Looking at how Tesla and Comma curate driving datasets

February 22, 2026

It’s remarkably difficult to wrap your head around the sheer scale of modern data systems. Of course, given access to so much data, the question quickly becomes how you can glean insights from it. I was recently watching Ashok’s talk at Scaled ML 2026 and Mitchell Goff’s talk at COMMA CON 2025 where they present how these two very different companies (despite being planted in the same domain) ingest driving data and determine what segments would best serve in training their models.

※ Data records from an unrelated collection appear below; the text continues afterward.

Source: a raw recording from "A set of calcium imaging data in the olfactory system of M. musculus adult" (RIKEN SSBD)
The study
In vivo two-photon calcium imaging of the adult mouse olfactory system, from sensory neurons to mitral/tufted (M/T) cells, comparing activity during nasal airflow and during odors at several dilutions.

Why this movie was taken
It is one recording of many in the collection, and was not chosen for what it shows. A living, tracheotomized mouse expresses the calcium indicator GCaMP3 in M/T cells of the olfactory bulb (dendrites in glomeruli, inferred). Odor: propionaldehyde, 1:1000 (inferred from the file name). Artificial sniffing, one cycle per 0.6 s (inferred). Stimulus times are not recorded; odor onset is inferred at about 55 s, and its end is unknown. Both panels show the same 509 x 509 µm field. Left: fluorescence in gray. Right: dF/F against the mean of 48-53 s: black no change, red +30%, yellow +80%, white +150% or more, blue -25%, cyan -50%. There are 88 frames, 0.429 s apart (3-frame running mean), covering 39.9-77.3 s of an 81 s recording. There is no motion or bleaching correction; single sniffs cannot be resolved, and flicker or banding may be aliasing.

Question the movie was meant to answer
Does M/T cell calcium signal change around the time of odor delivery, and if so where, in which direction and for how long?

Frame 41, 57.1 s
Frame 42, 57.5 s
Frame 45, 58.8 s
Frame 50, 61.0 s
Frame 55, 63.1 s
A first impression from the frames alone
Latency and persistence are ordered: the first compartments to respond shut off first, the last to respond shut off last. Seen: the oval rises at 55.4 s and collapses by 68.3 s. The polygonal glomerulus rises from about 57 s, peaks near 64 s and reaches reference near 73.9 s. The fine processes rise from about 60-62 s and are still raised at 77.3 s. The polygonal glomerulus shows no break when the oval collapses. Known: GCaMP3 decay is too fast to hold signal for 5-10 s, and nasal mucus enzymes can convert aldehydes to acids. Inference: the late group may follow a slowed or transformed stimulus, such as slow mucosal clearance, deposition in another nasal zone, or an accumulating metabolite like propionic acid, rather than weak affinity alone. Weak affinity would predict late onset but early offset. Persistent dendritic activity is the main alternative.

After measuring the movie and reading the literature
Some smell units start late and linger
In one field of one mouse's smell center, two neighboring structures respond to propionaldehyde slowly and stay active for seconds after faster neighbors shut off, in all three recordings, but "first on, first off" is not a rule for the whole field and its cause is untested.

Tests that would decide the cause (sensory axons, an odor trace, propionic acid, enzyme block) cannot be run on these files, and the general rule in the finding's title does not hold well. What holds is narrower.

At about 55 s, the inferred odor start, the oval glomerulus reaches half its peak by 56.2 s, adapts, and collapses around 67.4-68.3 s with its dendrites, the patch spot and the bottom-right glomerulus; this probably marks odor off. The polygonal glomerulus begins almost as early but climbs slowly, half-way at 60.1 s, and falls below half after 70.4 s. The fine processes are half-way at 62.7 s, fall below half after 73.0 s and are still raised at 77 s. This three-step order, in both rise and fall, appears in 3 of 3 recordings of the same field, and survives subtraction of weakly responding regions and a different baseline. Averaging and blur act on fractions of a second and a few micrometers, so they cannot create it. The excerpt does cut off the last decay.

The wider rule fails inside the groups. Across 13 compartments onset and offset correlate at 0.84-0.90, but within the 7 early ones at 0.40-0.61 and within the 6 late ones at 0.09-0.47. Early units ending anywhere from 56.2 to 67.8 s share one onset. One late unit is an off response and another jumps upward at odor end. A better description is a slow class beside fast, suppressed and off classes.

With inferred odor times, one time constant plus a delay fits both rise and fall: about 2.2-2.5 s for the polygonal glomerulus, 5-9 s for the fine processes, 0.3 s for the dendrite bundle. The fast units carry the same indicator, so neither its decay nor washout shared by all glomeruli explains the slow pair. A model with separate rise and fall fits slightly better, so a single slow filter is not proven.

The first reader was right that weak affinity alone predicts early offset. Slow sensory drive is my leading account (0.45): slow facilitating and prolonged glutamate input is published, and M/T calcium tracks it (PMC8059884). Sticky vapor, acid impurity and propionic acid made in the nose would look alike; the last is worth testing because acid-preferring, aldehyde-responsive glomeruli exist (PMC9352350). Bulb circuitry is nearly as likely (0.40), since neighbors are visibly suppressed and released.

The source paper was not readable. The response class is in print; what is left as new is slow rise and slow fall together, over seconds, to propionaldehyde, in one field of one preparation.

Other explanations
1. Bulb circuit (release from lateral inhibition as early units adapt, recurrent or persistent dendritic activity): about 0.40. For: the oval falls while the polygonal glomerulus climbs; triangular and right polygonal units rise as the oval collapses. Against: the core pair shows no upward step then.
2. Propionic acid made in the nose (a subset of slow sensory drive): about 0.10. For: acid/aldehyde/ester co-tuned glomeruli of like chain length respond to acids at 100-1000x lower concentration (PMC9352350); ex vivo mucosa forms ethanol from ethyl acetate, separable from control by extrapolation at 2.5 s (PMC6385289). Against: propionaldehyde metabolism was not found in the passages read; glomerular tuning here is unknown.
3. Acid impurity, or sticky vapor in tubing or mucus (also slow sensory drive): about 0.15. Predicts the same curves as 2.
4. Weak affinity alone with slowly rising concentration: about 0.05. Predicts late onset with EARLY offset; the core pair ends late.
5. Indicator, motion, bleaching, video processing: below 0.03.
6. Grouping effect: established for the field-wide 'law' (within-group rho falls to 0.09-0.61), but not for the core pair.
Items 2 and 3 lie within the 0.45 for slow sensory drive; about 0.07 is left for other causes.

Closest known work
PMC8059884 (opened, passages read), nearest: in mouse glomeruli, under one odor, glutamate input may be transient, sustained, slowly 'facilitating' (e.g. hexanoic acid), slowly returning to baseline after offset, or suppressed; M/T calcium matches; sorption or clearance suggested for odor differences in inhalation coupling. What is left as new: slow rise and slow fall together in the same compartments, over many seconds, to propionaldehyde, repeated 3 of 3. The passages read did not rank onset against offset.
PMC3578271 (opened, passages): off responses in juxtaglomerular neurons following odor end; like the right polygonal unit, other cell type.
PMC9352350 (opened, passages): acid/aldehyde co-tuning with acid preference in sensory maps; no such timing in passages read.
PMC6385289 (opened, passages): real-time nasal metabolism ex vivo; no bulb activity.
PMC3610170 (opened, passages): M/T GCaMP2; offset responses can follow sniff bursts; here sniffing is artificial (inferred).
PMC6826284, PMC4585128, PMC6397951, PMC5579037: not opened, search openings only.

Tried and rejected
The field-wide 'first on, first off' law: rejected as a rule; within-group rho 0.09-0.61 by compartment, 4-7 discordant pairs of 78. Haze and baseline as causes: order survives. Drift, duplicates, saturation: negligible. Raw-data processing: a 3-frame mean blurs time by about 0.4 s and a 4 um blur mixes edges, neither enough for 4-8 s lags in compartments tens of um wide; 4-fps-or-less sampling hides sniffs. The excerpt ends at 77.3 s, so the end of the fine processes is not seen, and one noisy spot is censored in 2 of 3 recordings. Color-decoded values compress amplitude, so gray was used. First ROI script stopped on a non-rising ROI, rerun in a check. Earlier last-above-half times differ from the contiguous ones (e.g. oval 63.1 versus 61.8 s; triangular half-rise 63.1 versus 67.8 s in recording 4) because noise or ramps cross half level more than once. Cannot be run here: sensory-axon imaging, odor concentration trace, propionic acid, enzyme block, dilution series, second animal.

Comma pulls “1000+ hours of data / day”, although it’s unclear whether this is “out of the 10,000 hours that people are driving with openpilot”, which would imply that these segments only reflect when openpilot is active [4:15-4:26]. Regardless, there is a degree of selectivity applied - a significant one too, approximately 0.1. Mitchell describes the process:

  1. the comma device records segments (video + sensor data) in one minute chunks
  2. the device uploads a heavily quantized/compressed version of this data (a qlog) to the cloud
  3. some algorithm discerns whether the whole segment should be fetched based on the qlog
  4. data is fetched, if applicable

On the other hand, Tesla operates at a vastly different scale with the ability to capture “500 years of driving data every single day” [10:04]. Ashok doesn’t go into technical detail about how they distill the 500 years of data into some smaller set, but they both discuss the principles used to detect “interesting” segments (although Mitchell’s talk focuses more on later stages, like train/test split). Tesla, for one, has been very vocal about autonmous driving’s “long tail” (Ashok has tweeted, “The long tail is sooo long, that most people can’t grasp it.”). In practice, this means that in order to create safe autonomous driving systems, real world data is needed and this data must be varied enough to capture extreme scenarios beyond a daily work commute, for instance.

In another talk at COMMA CON 2025, Harald Schaefer shows how Comma’s infra supports the ability to parse through downloaded segments to find interesting cases, specifically events where the car breaks hard [20:50]. Although the code isn’t explicit, I imagine that this is an example of using sensor data (check out examples of comma’s rlogs) to find anomalies as opposed to using video. It’s important to note that this is after the data has already been deemed “useful” (wrt the algorithm above).

Ashok mentions other methods to discern interesting driving data: tiny NNs for semantic object detection, user intervention during autonmous operation, and any large changes in state space (i.e., hard breaks). The detail here is unfortunately obscured - are they also looking at a distilled version of the full record? Is detection staged into tiers to reduce transmission over the network? Nonethless, I think comparing the principles of the two approaches outlines how the dataset curation flow might look. It is not feasible to collect everything and, better yet, doing so would likely overfit the model to mundane data. Comma’s datacenter is pretty lean for the magnitude that they’re operating at, so as Ursula says in DHL’s Women in Love, “One must discriminate” – data collection is no exception.